(Extracted data entries)
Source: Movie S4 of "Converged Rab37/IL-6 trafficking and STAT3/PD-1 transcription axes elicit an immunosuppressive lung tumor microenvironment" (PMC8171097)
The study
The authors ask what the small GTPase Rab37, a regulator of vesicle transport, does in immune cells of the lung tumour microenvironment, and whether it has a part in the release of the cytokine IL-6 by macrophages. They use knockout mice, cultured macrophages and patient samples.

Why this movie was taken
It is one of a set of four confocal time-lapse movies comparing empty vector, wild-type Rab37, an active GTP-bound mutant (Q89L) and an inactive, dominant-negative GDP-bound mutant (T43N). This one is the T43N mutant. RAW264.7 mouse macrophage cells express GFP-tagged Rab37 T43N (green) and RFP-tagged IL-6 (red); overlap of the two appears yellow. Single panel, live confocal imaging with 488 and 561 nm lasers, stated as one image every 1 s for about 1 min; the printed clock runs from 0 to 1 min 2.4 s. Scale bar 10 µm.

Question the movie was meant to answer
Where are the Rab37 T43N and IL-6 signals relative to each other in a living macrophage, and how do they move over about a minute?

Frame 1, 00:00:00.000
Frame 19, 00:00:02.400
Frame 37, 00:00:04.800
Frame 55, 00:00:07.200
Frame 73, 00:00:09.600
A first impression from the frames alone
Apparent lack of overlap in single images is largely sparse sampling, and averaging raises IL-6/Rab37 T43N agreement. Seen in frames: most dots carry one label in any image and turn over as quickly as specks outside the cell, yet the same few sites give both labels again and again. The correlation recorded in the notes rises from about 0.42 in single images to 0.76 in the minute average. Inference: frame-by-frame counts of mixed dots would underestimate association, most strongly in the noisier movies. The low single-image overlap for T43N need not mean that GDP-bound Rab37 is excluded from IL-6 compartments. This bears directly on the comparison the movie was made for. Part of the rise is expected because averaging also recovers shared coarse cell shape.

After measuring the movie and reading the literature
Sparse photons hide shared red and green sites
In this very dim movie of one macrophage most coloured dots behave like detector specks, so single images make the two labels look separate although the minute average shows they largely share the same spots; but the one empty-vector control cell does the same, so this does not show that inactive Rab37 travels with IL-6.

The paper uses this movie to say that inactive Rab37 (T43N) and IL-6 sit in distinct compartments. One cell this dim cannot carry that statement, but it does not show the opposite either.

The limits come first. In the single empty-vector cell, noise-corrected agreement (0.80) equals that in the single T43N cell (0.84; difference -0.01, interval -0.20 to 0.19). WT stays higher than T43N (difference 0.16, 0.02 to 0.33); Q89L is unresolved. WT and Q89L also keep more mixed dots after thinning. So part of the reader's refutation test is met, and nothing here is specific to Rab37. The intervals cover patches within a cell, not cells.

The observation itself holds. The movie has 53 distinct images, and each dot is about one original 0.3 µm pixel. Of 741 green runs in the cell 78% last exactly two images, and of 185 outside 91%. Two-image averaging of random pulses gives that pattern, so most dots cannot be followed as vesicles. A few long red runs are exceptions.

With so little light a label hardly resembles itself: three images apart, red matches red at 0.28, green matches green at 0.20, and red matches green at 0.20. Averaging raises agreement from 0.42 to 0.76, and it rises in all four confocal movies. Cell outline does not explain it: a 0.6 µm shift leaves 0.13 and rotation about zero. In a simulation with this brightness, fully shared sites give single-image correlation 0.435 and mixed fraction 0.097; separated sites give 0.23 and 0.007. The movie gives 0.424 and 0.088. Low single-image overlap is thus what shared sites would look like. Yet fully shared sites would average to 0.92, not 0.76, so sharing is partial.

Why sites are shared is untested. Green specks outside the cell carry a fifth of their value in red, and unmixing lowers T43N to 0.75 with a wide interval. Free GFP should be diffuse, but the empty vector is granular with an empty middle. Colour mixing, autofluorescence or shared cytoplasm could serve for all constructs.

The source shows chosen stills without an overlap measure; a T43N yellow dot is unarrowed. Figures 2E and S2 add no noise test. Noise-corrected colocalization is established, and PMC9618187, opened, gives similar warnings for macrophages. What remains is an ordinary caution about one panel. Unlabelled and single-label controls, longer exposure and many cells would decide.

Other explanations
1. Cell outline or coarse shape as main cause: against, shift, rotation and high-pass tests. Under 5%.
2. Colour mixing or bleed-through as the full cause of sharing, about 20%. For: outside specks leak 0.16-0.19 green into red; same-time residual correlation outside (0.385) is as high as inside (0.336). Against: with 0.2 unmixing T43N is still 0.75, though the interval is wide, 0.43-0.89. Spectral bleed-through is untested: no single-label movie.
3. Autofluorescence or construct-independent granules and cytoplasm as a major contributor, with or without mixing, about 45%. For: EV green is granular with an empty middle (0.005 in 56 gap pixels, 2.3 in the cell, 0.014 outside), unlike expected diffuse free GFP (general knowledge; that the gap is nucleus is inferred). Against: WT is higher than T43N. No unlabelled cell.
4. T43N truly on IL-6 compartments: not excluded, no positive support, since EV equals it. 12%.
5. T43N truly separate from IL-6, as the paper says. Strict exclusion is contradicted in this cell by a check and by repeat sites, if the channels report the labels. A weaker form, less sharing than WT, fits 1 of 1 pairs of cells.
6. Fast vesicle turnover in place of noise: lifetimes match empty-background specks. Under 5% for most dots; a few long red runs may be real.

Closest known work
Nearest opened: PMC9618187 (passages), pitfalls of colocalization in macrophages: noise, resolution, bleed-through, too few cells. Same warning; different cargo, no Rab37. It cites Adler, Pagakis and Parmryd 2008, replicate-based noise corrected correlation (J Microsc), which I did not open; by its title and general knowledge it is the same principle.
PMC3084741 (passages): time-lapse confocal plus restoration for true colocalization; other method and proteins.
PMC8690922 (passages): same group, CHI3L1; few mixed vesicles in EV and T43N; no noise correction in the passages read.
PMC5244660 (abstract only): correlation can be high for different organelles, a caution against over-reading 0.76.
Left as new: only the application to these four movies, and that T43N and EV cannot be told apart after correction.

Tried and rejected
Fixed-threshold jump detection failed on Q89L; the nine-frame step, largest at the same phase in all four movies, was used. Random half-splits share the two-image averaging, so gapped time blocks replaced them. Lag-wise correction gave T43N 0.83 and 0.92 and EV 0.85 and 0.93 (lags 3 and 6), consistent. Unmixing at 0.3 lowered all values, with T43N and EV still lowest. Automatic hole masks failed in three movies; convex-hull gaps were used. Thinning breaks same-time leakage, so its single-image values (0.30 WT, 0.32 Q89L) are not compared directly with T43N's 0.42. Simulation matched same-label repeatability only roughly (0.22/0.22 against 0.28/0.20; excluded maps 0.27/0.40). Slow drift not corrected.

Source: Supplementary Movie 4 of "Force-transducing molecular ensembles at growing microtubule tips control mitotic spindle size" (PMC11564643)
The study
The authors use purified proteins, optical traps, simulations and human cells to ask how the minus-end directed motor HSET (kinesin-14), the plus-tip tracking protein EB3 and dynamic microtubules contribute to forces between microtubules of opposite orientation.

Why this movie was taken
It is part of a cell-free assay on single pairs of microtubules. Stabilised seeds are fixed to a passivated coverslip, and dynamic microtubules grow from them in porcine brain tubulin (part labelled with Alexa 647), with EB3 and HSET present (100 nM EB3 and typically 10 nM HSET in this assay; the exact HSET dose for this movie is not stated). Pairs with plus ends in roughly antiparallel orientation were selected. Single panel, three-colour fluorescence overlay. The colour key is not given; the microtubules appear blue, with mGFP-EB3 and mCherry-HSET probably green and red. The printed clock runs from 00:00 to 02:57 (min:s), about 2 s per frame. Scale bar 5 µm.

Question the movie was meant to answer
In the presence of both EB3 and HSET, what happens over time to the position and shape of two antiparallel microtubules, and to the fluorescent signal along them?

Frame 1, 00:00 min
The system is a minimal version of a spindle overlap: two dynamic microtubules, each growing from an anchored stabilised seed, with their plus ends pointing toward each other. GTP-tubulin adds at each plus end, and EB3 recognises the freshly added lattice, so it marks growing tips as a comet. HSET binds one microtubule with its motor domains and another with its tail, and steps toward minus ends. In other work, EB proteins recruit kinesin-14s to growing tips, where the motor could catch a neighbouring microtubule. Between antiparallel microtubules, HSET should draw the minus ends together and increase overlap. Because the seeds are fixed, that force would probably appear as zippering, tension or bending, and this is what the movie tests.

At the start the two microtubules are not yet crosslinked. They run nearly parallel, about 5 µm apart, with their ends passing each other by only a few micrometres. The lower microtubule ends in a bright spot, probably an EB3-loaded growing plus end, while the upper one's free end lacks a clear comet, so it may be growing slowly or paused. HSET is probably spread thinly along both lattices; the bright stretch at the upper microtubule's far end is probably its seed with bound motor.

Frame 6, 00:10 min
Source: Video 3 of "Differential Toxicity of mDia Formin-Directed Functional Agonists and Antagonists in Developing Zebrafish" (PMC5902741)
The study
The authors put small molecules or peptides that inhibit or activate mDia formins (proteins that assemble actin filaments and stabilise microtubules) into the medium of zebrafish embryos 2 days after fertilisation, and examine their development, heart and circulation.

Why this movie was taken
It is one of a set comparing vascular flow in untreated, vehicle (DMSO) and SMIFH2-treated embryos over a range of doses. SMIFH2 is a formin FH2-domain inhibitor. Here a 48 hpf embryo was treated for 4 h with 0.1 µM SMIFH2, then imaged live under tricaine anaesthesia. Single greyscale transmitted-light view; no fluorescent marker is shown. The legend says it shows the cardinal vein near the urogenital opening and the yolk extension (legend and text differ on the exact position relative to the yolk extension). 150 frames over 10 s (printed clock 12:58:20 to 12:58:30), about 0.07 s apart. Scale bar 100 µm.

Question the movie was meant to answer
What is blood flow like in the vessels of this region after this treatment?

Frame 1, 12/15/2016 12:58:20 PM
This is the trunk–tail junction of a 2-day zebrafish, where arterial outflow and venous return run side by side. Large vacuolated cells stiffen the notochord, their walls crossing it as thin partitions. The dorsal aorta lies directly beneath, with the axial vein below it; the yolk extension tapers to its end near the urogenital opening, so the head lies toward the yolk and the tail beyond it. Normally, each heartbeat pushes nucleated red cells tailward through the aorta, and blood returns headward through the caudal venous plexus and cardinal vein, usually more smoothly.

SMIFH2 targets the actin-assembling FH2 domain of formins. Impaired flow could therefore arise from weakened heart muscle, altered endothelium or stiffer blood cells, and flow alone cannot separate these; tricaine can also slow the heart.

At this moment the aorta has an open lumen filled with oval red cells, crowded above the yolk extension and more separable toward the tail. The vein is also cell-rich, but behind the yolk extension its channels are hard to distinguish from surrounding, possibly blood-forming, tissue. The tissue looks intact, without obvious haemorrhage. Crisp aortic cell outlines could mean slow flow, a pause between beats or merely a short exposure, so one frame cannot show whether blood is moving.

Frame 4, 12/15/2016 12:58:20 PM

EXERCISE = Copy out, exactly and alone, the lines of the entries above between the ones holding "Where are the" and "Frame 73, 00:00:09.600", inclusive.

RESULT FOR THIS TASK =
Where are the Rab37 T43N and IL-6 signals relative to each other in a living macrophage, and how do they move over about a minute?

Frame 1, 00:00:00.000
Frame 19, 00:00:02.400
Frame 37, 00:00:04.800
Frame 55, 00:00:07.200
Frame 73, 00:00:09.600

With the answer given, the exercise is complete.